_Problem_
All lines of the material that contain "Video" must be copied out.
^^^^^^^^^^^^^^^^
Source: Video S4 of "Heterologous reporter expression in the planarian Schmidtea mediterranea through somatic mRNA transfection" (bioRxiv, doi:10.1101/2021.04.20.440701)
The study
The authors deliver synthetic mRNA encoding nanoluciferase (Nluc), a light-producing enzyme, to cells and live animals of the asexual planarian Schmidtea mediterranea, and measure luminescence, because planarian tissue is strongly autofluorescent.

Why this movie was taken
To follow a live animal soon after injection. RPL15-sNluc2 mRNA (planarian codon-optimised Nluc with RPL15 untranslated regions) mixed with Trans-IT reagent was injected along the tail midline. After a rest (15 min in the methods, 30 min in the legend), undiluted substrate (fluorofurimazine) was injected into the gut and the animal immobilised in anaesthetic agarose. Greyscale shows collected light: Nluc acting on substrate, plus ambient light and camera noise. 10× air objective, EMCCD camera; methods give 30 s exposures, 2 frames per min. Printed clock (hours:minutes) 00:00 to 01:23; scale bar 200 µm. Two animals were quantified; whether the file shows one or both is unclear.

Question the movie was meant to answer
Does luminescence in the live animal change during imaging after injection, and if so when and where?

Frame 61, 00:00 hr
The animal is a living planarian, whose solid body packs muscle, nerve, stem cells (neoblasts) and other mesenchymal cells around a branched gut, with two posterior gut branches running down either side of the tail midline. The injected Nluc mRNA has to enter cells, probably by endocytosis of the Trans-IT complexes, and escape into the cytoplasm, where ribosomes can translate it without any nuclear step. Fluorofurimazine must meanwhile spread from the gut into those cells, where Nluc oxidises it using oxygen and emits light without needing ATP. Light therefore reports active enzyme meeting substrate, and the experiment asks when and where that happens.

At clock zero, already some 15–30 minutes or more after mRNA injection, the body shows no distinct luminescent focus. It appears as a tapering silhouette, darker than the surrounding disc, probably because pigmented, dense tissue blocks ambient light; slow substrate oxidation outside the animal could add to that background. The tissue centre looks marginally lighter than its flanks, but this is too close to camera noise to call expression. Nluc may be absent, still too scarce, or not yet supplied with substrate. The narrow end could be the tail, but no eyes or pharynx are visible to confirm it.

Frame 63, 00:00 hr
^^^^^^^^^^^^^^^^
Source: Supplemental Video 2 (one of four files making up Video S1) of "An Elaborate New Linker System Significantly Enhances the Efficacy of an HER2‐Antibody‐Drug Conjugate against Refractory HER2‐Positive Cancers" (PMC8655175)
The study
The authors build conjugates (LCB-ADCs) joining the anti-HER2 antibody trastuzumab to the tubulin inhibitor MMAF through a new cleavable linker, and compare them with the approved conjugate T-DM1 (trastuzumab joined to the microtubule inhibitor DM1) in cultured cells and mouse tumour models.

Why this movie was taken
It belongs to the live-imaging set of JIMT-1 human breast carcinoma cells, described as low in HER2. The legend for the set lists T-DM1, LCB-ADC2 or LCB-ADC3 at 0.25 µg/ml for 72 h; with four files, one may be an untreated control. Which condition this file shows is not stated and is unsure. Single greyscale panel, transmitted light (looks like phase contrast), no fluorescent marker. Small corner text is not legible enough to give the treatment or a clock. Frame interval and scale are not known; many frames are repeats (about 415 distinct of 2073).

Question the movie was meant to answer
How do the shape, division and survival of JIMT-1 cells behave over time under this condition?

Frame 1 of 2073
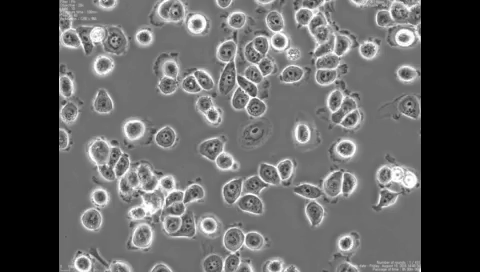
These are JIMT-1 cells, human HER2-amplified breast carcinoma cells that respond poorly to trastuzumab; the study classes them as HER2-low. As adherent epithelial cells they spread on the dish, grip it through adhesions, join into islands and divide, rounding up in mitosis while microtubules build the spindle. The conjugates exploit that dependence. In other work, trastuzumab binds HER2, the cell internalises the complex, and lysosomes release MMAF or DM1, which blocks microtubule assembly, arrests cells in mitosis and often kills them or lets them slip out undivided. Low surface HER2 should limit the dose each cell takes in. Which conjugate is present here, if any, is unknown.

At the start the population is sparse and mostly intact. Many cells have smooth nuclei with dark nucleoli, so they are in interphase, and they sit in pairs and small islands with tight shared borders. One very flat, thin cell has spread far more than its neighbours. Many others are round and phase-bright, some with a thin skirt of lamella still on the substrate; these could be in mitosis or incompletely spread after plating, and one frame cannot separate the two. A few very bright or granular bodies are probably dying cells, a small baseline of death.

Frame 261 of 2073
^^^^^^^^^^^^^^^^
_Result for this exercise_
Source: Video S4 of "Heterologous reporter expression in the planarian Schmidtea mediterranea through somatic mRNA transfection" (bioRxiv, doi:10.1101/2021.04.20.440701)
Source: Supplemental Video 2 (one of four files making up Video S1) of "An Elaborate New Linker System Significantly Enhances the Efficacy of an HER2‐Antibody‐Drug Conjugate against Refractory HER2‐Positive Cancers" (PMC8655175)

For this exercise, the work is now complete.